I am thoroughly French. I accept the entire history of France as a part of me. I have always made a distinction between Vichy France, which was anti-Semitic and segregationist, and the France of Gen. Charles de Gaulle and Jacques Chirac. Chirac was the first president of the Republic of France to have recognized, in 1995, the irrefutable responsibility of the French state in the deportation of tens of thousands of French Jews to the Nazi camps. Let’s not forget that it was the Vichy government that put in place a contemptible anti-Semitic policy whose only goal was the deportation of all the Jews of France.

Then for you Vichy was not a simple aside in the history of France?

The Vichy regime bears an enormous responsibility for that dark chapter of the history of France. One-quarter of the Jewish population of France perished in the Nazi gas chambers.
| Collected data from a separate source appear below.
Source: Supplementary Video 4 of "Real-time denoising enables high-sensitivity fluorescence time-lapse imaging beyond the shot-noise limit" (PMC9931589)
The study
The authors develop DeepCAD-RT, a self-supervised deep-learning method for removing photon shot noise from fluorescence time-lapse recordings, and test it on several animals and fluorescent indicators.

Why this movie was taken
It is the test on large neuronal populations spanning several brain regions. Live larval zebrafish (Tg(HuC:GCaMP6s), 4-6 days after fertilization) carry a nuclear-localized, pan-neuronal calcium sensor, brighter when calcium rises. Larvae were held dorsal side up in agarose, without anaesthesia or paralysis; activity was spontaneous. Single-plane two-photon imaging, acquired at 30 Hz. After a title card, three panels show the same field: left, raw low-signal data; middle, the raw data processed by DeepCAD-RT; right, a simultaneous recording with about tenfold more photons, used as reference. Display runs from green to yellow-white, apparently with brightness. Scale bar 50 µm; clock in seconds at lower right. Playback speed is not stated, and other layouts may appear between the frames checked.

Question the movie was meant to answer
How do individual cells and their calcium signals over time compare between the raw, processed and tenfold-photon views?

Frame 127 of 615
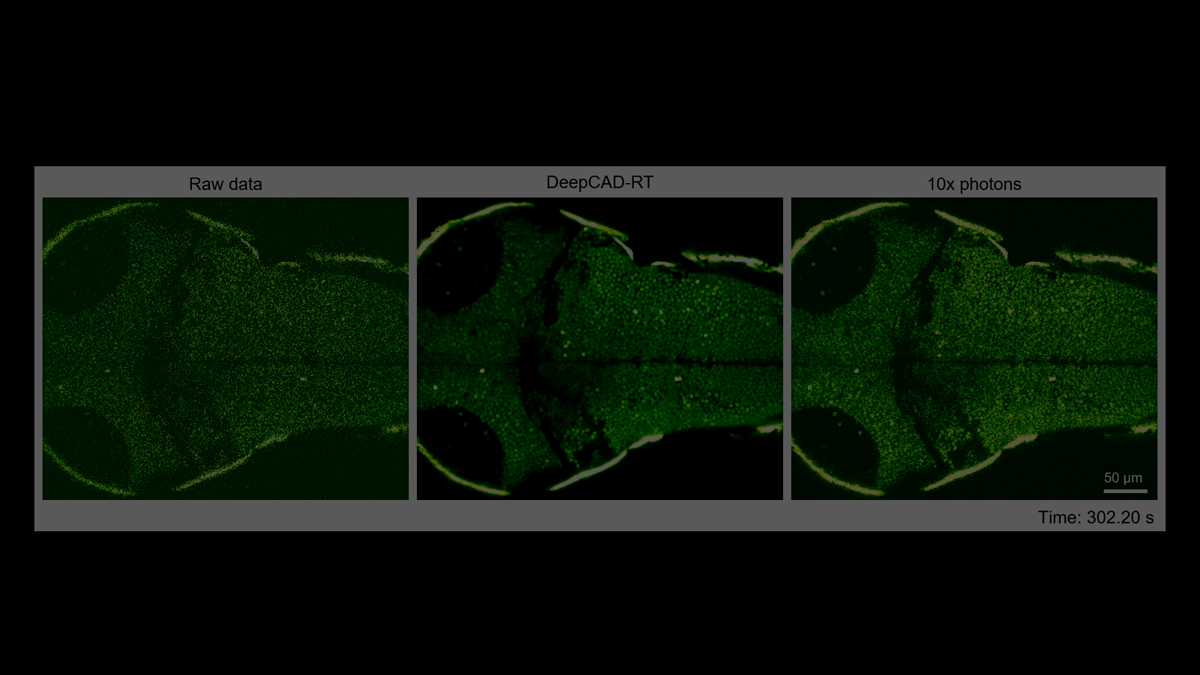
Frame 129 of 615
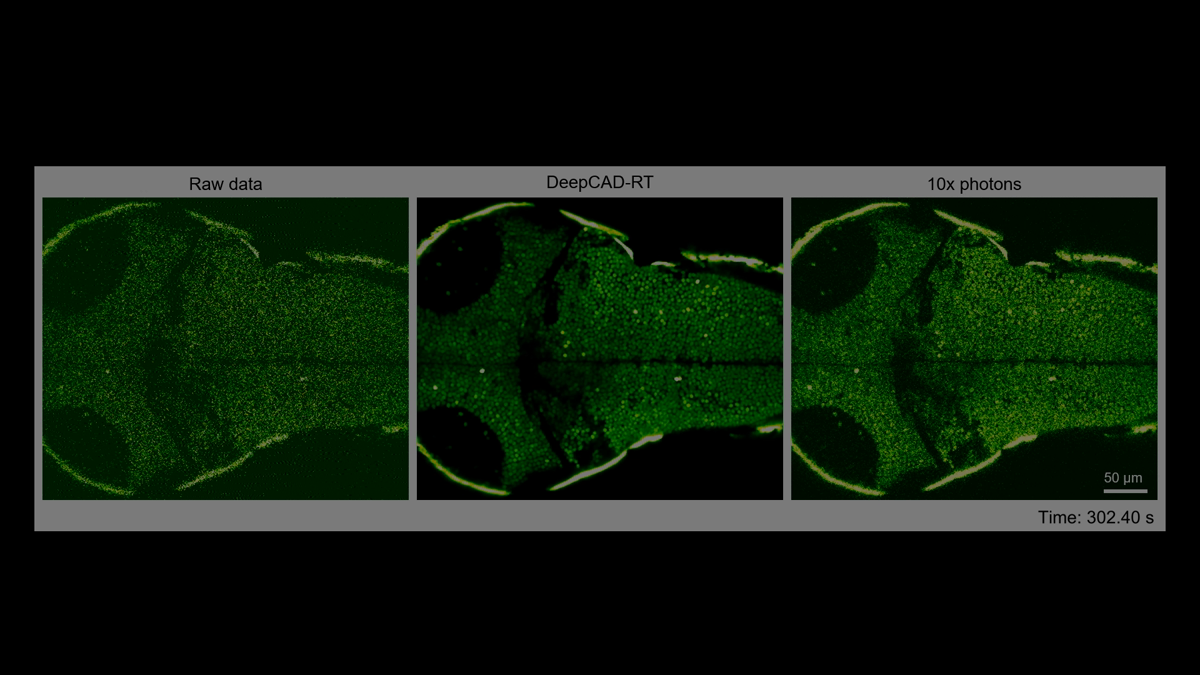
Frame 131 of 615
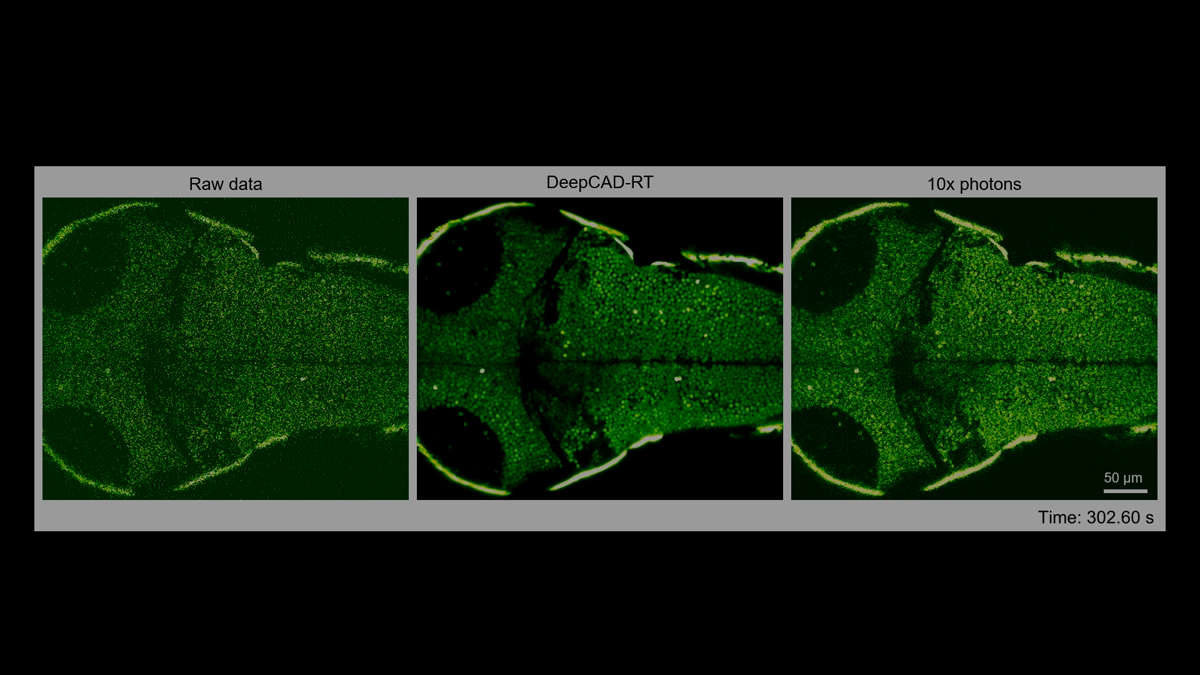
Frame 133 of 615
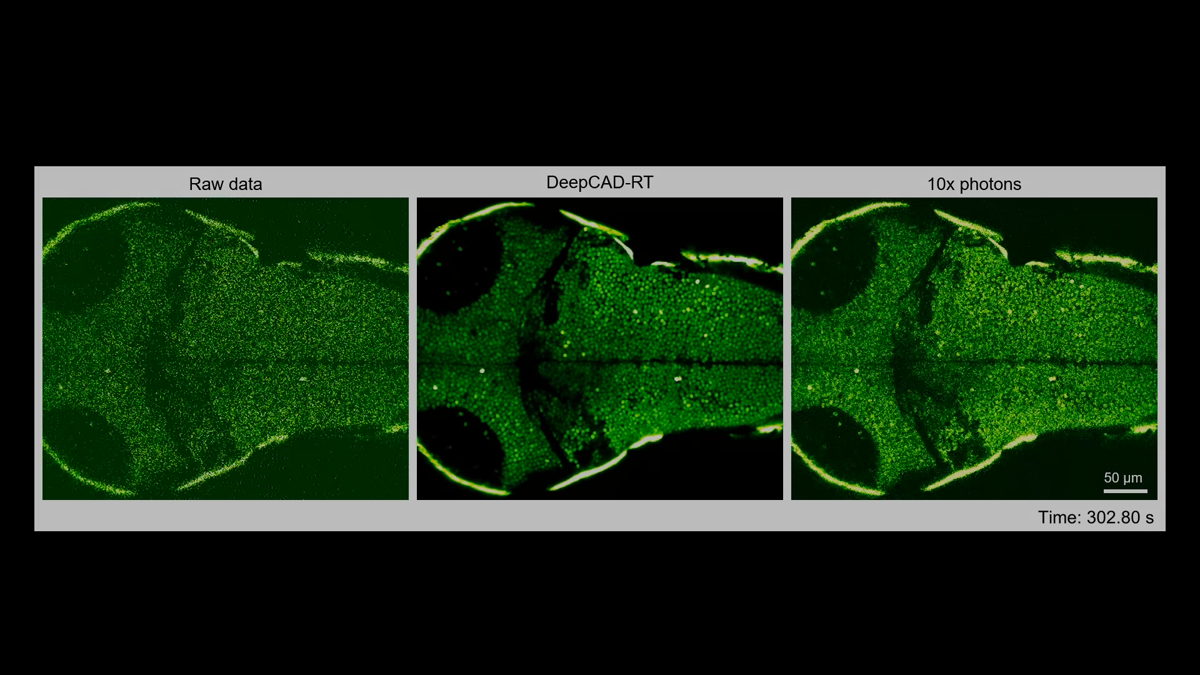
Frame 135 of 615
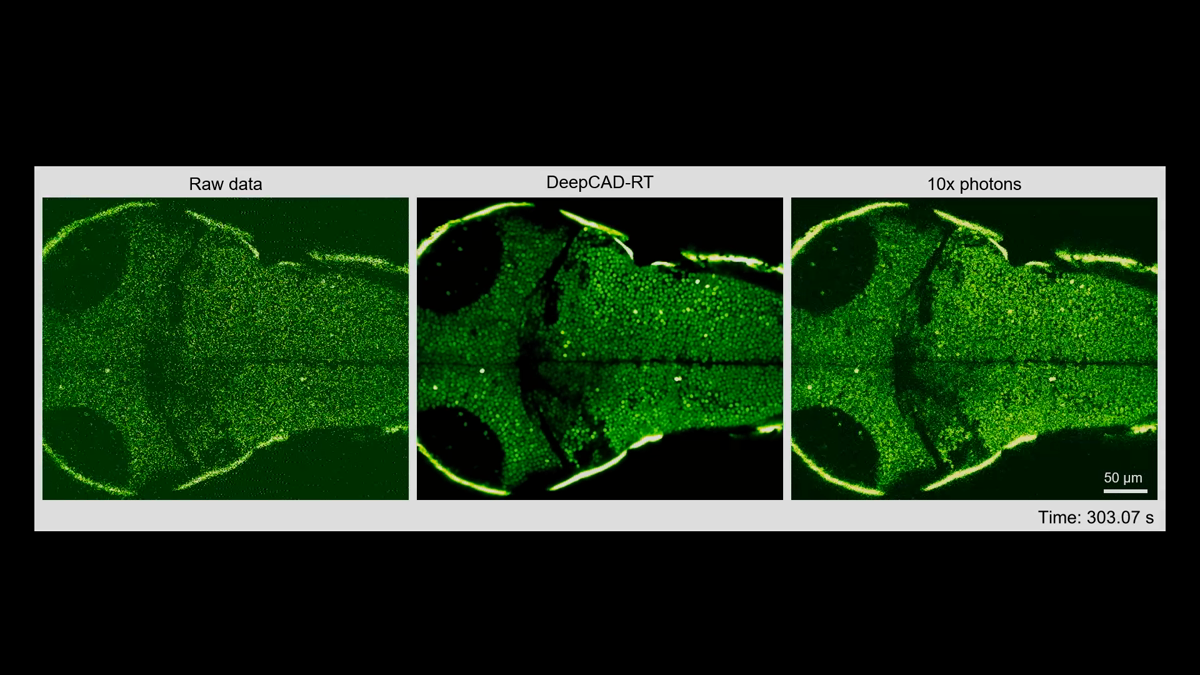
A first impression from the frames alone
Possible slow rhythm of about 15-18 s in the one-sided anterior hindbrain. Seen: nuclei in this area are bright near the start (about 302 s), dimmer by about 312 s, modestly brighter near 319 s and dimmer by 328.6 s. An adjacent anterior pair fires near 336-337 s and fades by about 346 s, and a one-sided group rises from about 350.4 s. These active episodes are roughly evenly spaced. Known: an anterior hindbrain turning region that biases swim direction has been described (PMC4841782). Inference: this could be one side of a slow oscillator, with the partner out of plane because of head roll. It may not be the same cells each time, and about four episodes cannot establish a rhythm.

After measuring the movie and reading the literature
Supposed slow hindbrain rhythm joins different cells' events
The evenly spaced flashes one reader saw in a baby zebrafish's hindbrain are real, but they come from different cells and from one event on both sides of the brain, and no cell in the spot repeats at the proposed interval.

Some things could not be tested. The published movie gives 54 s of one plane in one larva, without eye or tail recording, so circuit identity and cause stay open, and a weak or irregular rhythm cannot be excluded.

A slow left-right alternation is well described in the anterior hindbrain of larval zebrafish. It biases swim turns (PMC4841782) and paces gaze with a period near 20 s (PMC5608914). The first reader wondered whether one half of it could be seen here, because flashes behind the midbrain-hindbrain boundary came about every 15-18 s.

The flashes are real. Three nuclei rise and fall together (r 0.73-0.84, tenfold-photon view). They are bright at 302-308 s, peak at 319 s, fade by about 330 s and rise strongly at 350 s. All three views agree on the main events and drift is at most 0.05 pixel.

The series is made of different cells. The 336-337 s episode belongs to two other nuclei about 53 µm away, flat through the earlier episodes (r=0.19 with the first three). The 350 s episode is not one-sided: 65 of 507 nuclei on one side and 34 of 339 on the other brighten, with groups on both sides starting at 349.3 s, before the medial three.

None of the three nuclei shows a significant 15-18 s rhythm (0 of 3; trio mean p=0.32-0.51), while an added rhythm is detected in 3 of 3 control sites and in the trio itself. Their mean autocorrelation before 348 s is negative at 13-18 s. Against this, pooling the trio with the pair gives borderline values (p=0.04-0.09). That pooling was chosen from the flashes themselves, and the two parts are unrelated before 348 s, so I give it little weight. Across the hindbrain 16 of 184 active nuclei reach p<0.05, about 9 expected.

A hidden partner cannot be tested: the mirrored patch is dark. One nucleus across the midline fires when the three are dim (r=-0.67), but about one such match is expected by chance, and its neighbours split evenly. Extended Data Fig. 6d seems to follow that nucleus for 600 s, with irregular gaps and long silences (match inferred).

The best account is that the eye joined irregular medial activity, one event in a separate pair, and a bilateral burst that may accompany movement (untested). The three nuclei may belong to known turning or gaze circuits. Nothing new remains beyond PMC5608914.

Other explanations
1. One side of the known anterior hindbrain oscillator (ARTR/HBO). For: plausible location; 3 co-varying nuclei; pooled signal borderline; 1 nucleus across the midline (172,171) is active near 313, 332 and 340 s when the trio is dim, r=-0.67, 0 of about 157 circular shifts as low; opposite-side active nuclei lean negative overall (28% below -0.4 against 12% above 0.4, n=72). Against: 0.7% of active pairs are that negative, so about 1 of 180 is expected by chance; medial nuclei across the midline split 2 positive and 2 negative of 6; 0 of 5 same-side medial nuclei exceed 0.4; the 350 s event is bilateral. Trio belongs to ARTR/HBO: about 0.2. A 15-18 s rhythm exists but is not demonstrated: about 0.07.

2. Partner out of plane through head roll. The mirrored patch is dark (47 against 102), so one-sidedness carries no information and antiphase is untestable here. It does not support a rhythm.

3. Artefact (drift, denoiser, compression, display). Against: drift at most 0.05 px, three panels agree, key-frame steps are 3.3 s apart. A z-shift adding to the 350 s brightness is not excluded, about 0.2.

4. Saccade-related cells (PMC8260785). Region fits; no eye record; untested, about 0.15.

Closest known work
Nearest: PMC5608914 (opened, passages): self-oscillating hindbrain population, rhombomeres 2-3, left and right antiphase (r=-0.43 example), period 19.9±4.8 s, n=8 fish. Same: anterior hindbrain, larva in agarose, similar time scale. Different: hundreds of cells in volumes; here 3 cells, 1 fish, 1 plane, no demonstrated period. Left as new: nothing.

PMC4841782 (opened, passages): ARTR, rhombomeres 2-3, activity decays over 5-10 s after a turn; spans about 80 µm in depth. Here there is no turn record.

PMC10171858 (opened, passages): ARTR alternation with Lorentzian spectra, modelled as switching between metastable states; the known circuit need not keep a fixed interval.

PMC8260785 (opened, passages): pre-saccadic and eye-position cells across the hindbrain, many near the midline.

PMC12803470 (abstract only): hidden Markov model of ARTR states.

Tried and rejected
- Drift, fade-in, key-frame steps and denoiser artefact as the source of the episodes: rejected.
- 15-18 s periodicity in the trio: 0 of 3 nuclei; controls found.
- Pooling trio and pair: borderline p=0.04-0.09; not accepted, because the selection is post hoc and the parts have r=0.19.
- Scan of all active hindbrain nuclei: 16 of 184 at p<0.05, about 9 expected; a slight excess that was not followed up, with none of the trio among them.
- Whole-clip autocorrelation: not used, because it failed its control on the trio.
- Antiphase partner: 1 nucleus, about 1 expected by chance.
- Supplementary Video 3 as a repeat: wrong region.
- Placing the trio on the Extended Data Fig. 6d line: not crossed.
- Values are summed display colour, rising but not linear with signal; bright peaks may saturate.

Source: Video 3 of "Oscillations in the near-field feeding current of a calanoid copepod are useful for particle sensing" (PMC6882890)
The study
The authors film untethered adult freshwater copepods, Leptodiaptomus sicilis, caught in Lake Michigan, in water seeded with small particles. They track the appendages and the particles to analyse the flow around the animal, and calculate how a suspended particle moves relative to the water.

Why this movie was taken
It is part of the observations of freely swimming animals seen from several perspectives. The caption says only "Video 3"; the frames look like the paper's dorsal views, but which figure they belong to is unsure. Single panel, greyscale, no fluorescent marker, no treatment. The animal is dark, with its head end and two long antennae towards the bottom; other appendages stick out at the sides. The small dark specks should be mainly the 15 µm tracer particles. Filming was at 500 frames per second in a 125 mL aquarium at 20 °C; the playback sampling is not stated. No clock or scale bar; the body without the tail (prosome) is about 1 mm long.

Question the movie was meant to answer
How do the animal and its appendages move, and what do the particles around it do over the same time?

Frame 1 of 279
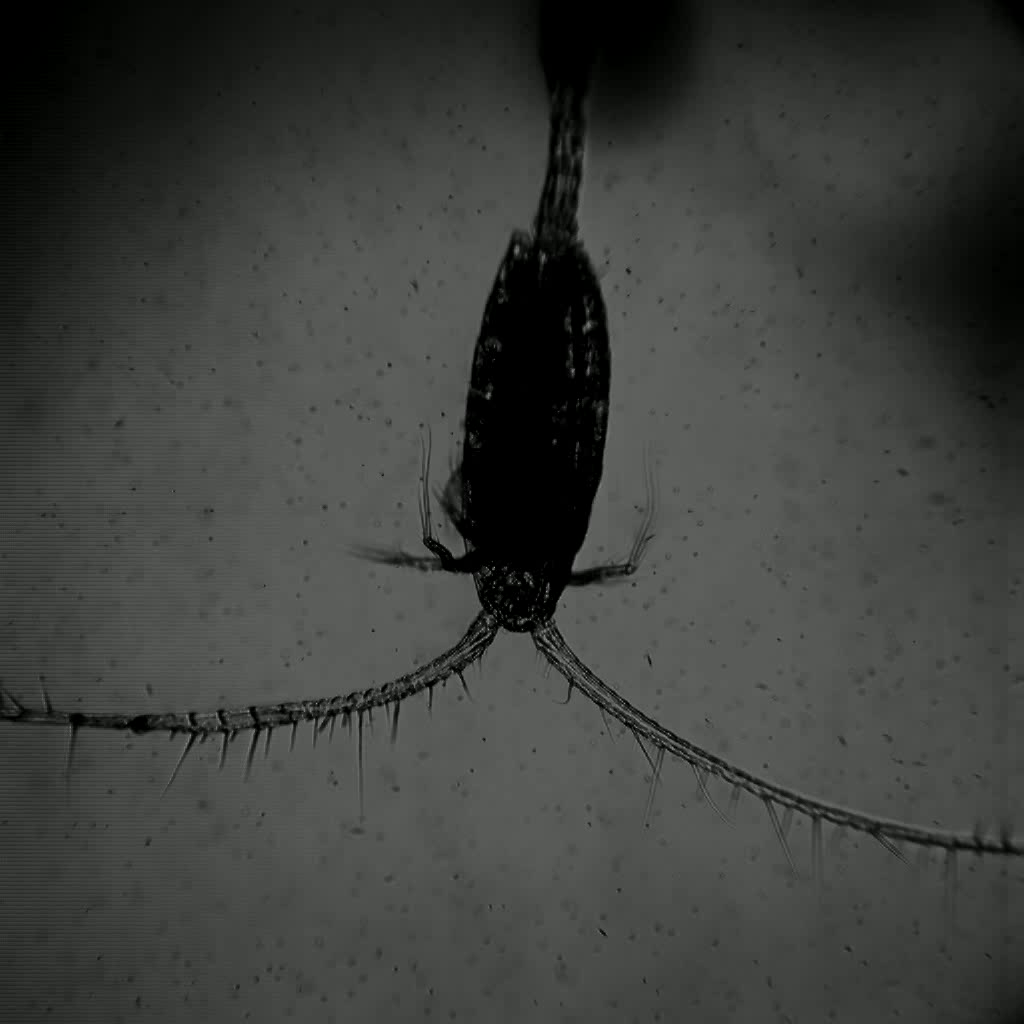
This is an adult calanoid copepod, a millimetre-scale crustacean that feeds by moving water past its head. The two long first antennae (antennules) are held out as sensory arms, and their projecting setae in related copepods detect water disturbance and chemicals. Behind them, the shorter feeding appendages (second antennae, mandibular palps, maxillae and maxillipeds) do the work. In calanoids generally, their rapid, repeated beating draws water and suspended food toward the mouthparts and also helps support a body denser than water. Viscosity matters at this scale, so flow depends on continual stroking, with little coasting. The experiment probes this by following the appendages and tracer particles together, asking how closely particles follow the water.

The animal appears to be in a cruising or feeding posture: its antennules are spread and curved, its tail (urosome) is straight behind the prosome, and it shows no folded-back escape posture. Branched appendages, probably second antennae and mandibular palps, reach out on both sides just behind the head. Some branches are sharp while a setal fan on one side is smeared, which suggests beating, although defocus could do the same. The tracers surround the animal without obvious streaks or accumulation, so a single frame cannot yet show a current.

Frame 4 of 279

But we must remember that the remaining three-quarters were saved thanks to the solidarity of very courageous French people who, at the peril of their lives, helped the persecuted Jews to escape the Nazis by finding a refuge for them. I will never forget that masterful lesson in fraternity. During World War II, France was torn apart by a civil war between two camps with two antithetical visions of the country. It was not the French Resistance that saved thousands of Jews, but brave citizens and Catholic priests who were very aware that the Jews who were arrested were doomed to die.

Does the rapid upsurge of the National Front discourage you after you have fought that party of the extreme right for so long?

If Marine Le Pen wins the presidential election in 2017 – a terrifying scenario that unfortunately is more plausible every day, because all the opinion polls predict that the head of the National Front will get to the second round of the presidential election in 2017 – Beate and I will leave France for good. We have been fighting against Jean-Marie Le Pen for 30 years. We succeeded in having him condemned in June 2013 for his pathetic declaration of 2005: “In France, at least, the German occupation was not especially inhumane.” 

A France governed by the National Front would be a vulgar insult to the republican values in which my family and I fundamentally believe. We will leave, because we are not candidates for martyrdom.

How do you see the future of the Jews of France?

Today, Jews are leaving France because they no longer accept the fact that their children may be physically attacked or humiliated at school or in the street. They are caught between an extreme right that keeps rising and the Muslim fundamentalist suicidal terrorism that has perpetrated some contemptible attacks in recent years. 

Today, a strong current of anti-Jewish hate coming from the Muslim Arab world has become firmly rooted in the volatile French suburbs, where the majority of the residents are Arabs from North Africa. Jews are also very exasperated by the unrestrained anti-Israel stance of the French media, which never cease to unjustly vilify the State of Israel. 

It’s true that today there’s a real will to leave France, but for the moment, it only involves about 10,000 Jews out of some 500,000 who still live here. A National Front victory in the 2017 presidential election would certainly strengthen the exodus of Jews from France. 

This interview has been edited and condensed for style and clarity. It has been translated from the original French.